* ACTIVITY: Word for word, transcribe the data below from the line with "Frame 43, 4.20 s" to the line with "Posteromedial cortex shrinks", keeping both of those lines.
= Beginning of Section =
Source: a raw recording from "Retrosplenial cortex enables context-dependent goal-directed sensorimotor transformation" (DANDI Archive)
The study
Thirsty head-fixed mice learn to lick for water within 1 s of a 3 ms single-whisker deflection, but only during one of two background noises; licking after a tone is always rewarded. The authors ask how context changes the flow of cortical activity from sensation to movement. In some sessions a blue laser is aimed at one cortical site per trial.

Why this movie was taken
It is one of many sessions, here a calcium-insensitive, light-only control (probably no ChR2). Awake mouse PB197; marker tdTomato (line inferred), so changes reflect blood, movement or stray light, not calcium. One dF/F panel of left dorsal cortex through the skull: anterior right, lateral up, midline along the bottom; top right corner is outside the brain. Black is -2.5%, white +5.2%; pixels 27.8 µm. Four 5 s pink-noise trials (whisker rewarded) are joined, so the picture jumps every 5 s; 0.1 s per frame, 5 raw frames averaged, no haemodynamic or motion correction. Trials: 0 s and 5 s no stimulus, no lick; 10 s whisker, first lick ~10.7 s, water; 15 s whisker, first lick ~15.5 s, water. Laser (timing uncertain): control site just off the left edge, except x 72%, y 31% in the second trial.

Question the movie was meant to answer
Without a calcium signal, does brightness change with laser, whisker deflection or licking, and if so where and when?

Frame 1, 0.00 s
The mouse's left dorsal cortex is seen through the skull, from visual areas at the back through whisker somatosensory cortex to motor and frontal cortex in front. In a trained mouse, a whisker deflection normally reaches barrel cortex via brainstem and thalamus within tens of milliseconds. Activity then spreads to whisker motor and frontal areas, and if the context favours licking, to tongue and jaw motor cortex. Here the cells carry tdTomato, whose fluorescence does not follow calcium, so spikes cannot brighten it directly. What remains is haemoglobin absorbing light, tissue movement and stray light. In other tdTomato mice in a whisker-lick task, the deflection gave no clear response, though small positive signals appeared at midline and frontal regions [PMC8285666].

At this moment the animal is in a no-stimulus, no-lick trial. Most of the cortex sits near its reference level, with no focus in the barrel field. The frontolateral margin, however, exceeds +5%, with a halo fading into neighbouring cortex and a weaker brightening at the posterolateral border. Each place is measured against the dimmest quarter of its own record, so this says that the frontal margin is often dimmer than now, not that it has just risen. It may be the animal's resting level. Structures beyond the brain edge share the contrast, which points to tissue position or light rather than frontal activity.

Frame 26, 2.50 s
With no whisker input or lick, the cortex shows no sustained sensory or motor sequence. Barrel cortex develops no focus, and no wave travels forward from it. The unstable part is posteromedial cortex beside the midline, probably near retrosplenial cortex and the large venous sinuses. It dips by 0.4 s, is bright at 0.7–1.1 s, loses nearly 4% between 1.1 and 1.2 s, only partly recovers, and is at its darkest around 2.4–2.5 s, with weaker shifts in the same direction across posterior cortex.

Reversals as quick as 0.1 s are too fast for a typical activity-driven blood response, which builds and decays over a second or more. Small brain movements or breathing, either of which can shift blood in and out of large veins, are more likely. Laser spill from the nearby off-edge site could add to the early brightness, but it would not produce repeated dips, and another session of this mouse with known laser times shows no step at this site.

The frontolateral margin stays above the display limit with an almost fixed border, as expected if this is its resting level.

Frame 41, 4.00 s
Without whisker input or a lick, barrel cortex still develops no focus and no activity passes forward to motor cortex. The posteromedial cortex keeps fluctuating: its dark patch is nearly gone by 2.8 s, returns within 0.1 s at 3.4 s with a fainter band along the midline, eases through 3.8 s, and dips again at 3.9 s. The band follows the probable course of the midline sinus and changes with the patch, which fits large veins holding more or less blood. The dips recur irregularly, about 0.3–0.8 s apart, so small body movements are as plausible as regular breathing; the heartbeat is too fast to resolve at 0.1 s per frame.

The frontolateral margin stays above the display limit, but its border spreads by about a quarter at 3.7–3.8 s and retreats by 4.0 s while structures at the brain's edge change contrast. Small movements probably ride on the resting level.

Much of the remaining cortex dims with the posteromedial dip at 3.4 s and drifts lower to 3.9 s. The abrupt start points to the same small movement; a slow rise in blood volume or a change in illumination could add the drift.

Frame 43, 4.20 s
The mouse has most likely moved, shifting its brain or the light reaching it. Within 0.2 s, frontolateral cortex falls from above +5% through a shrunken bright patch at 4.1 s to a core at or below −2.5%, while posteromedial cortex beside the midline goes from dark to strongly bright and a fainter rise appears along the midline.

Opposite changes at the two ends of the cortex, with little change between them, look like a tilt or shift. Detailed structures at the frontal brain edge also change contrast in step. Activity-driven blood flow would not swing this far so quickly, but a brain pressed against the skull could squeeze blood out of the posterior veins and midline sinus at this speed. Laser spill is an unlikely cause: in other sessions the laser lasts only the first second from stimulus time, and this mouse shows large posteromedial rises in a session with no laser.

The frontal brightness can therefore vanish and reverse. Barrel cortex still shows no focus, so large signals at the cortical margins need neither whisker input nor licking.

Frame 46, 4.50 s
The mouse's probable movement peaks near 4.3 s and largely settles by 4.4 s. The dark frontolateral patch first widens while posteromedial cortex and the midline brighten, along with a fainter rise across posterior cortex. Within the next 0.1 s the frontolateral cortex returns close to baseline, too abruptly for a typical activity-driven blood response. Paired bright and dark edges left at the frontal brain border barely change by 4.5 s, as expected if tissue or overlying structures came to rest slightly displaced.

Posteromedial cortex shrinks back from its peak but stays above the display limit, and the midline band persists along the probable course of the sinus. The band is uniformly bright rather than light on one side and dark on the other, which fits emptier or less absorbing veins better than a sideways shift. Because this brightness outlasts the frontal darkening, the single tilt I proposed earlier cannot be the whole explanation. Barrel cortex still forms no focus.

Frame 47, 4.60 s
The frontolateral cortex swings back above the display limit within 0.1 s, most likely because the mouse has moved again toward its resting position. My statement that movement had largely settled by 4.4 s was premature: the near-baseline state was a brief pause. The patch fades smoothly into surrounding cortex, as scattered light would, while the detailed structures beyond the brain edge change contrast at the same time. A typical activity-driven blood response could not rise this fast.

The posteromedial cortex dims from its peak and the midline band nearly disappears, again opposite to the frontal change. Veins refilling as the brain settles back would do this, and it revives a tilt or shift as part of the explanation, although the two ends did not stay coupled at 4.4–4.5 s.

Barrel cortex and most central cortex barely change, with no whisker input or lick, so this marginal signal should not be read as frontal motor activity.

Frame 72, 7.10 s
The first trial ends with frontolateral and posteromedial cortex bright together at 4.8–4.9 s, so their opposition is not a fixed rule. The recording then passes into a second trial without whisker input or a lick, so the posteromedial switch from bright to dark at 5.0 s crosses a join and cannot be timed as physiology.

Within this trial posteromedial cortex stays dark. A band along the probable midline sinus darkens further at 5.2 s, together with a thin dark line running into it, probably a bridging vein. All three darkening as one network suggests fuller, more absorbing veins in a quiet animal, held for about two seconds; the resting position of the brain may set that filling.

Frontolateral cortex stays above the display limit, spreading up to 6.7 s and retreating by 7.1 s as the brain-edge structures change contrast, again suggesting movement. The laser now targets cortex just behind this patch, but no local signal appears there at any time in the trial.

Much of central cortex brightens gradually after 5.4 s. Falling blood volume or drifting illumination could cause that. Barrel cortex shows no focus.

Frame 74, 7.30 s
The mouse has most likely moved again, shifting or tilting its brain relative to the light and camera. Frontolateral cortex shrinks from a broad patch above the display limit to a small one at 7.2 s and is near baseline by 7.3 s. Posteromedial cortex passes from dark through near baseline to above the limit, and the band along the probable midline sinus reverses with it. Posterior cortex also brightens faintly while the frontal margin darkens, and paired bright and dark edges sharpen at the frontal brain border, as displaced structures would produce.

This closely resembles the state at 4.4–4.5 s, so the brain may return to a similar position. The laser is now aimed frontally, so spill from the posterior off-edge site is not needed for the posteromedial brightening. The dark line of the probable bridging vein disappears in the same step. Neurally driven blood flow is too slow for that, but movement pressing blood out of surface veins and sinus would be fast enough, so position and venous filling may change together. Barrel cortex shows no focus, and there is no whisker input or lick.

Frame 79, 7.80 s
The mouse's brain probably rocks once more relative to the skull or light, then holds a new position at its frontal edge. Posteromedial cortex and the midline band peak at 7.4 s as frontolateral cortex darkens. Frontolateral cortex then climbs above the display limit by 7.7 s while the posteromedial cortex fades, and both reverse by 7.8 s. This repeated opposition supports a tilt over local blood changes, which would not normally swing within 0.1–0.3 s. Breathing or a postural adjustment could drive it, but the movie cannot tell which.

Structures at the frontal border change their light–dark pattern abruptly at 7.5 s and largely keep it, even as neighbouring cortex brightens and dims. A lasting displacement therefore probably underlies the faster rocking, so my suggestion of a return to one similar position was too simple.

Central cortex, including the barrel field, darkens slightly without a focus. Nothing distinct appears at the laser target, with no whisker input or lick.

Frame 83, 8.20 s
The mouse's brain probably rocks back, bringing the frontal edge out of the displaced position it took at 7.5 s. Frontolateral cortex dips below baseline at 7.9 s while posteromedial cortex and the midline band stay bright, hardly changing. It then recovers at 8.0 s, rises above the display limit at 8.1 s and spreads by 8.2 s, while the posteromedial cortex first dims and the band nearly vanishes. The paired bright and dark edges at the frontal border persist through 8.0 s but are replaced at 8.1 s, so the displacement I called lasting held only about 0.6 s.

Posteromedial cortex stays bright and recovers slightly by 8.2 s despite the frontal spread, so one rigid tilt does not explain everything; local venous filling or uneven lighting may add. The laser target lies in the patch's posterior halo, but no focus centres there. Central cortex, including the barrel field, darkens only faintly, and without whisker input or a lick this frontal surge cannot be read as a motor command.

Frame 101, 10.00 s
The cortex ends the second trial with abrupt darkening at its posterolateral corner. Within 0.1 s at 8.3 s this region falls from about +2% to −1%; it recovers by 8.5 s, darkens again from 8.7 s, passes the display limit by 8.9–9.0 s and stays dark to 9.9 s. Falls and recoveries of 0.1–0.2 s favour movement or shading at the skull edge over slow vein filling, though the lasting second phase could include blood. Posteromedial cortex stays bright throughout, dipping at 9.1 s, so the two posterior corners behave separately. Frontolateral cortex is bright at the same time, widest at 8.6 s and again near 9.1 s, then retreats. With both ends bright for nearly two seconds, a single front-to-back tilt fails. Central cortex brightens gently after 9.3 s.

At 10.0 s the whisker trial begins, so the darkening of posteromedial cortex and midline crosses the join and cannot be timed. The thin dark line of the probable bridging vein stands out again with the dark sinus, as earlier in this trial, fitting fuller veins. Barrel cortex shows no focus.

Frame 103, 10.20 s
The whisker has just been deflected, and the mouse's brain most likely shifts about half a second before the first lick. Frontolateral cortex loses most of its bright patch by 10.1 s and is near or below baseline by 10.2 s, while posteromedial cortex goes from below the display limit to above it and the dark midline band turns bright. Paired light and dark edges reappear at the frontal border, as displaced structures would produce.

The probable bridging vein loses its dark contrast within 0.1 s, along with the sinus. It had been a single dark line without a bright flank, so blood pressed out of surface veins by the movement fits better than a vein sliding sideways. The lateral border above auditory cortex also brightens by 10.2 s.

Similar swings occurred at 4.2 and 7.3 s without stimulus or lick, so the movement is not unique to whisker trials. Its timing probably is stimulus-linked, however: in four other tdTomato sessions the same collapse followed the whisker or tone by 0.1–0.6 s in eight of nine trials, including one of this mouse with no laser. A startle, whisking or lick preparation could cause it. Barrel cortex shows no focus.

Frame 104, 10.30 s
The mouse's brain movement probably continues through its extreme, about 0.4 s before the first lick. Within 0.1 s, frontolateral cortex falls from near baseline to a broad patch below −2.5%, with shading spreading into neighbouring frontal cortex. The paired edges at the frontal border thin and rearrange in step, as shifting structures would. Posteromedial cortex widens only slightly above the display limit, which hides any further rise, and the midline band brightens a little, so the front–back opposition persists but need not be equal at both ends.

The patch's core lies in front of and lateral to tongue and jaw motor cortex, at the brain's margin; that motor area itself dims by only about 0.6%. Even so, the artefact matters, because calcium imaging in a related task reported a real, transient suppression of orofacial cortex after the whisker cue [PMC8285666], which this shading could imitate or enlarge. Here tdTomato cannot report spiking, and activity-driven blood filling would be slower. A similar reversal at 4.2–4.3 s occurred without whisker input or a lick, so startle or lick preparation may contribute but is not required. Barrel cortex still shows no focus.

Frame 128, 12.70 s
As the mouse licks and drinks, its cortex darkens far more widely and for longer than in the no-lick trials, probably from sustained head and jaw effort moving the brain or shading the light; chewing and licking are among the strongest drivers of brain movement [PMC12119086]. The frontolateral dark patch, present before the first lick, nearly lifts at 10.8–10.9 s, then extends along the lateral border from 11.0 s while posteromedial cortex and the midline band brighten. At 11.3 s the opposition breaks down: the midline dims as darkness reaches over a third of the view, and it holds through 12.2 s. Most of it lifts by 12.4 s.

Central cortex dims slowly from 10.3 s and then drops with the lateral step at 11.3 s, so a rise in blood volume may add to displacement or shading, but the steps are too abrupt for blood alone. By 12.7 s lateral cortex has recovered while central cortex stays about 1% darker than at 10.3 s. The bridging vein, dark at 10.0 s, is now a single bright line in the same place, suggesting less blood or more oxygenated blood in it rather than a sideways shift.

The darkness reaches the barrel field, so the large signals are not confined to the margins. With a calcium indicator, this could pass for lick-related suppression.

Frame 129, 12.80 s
= End of Section =
* RESPONSE BELOW:
Frame 43, 4.20 s
The mouse has most likely moved, shifting its brain or the light reaching it. Within 0.2 s, frontolateral cortex falls from above +5% through a shrunken bright patch at 4.1 s to a core at or below −2.5%, while posteromedial cortex beside the midline goes from dark to strongly bright and a fainter rise appears along the midline.

Opposite changes at the two ends of the cortex, with little change between them, look like a tilt or shift. Detailed structures at the frontal brain edge also change contrast in step. Activity-driven blood flow would not swing this far so quickly, but a brain pressed against the skull could squeeze blood out of the posterior veins and midline sinus at this speed. Laser spill is an unlikely cause: in other sessions the laser lasts only the first second from stimulus time, and this mouse shows large posteromedial rises in a session with no laser.

The frontal brightness can therefore vanish and reverse. Barrel cortex still shows no focus, so large signals at the cortical margins need neither whisker input nor licking.

Frame 46, 4.50 s
The mouse's probable movement peaks near 4.3 s and largely settles by 4.4 s. The dark frontolateral patch first widens while posteromedial cortex and the midline brighten, along with a fainter rise across posterior cortex. Within the next 0.1 s the frontolateral cortex returns close to baseline, too abruptly for a typical activity-driven blood response. Paired bright and dark edges left at the frontal brain border barely change by 4.5 s, as expected if tissue or overlying structures came to rest slightly displaced.

Posteromedial cortex shrinks back from its peak but stays above the display limit, and the midline band persists along the probable course of the sinus. The band is uniformly bright rather than light on one side and dark on the other, which fits emptier or less absorbing veins better than a sideways shift. Because this brightness outlasts the frontal darkening, the single tilt I proposed earlier cannot be the whole explanation. Barrel cortex still forms no focus.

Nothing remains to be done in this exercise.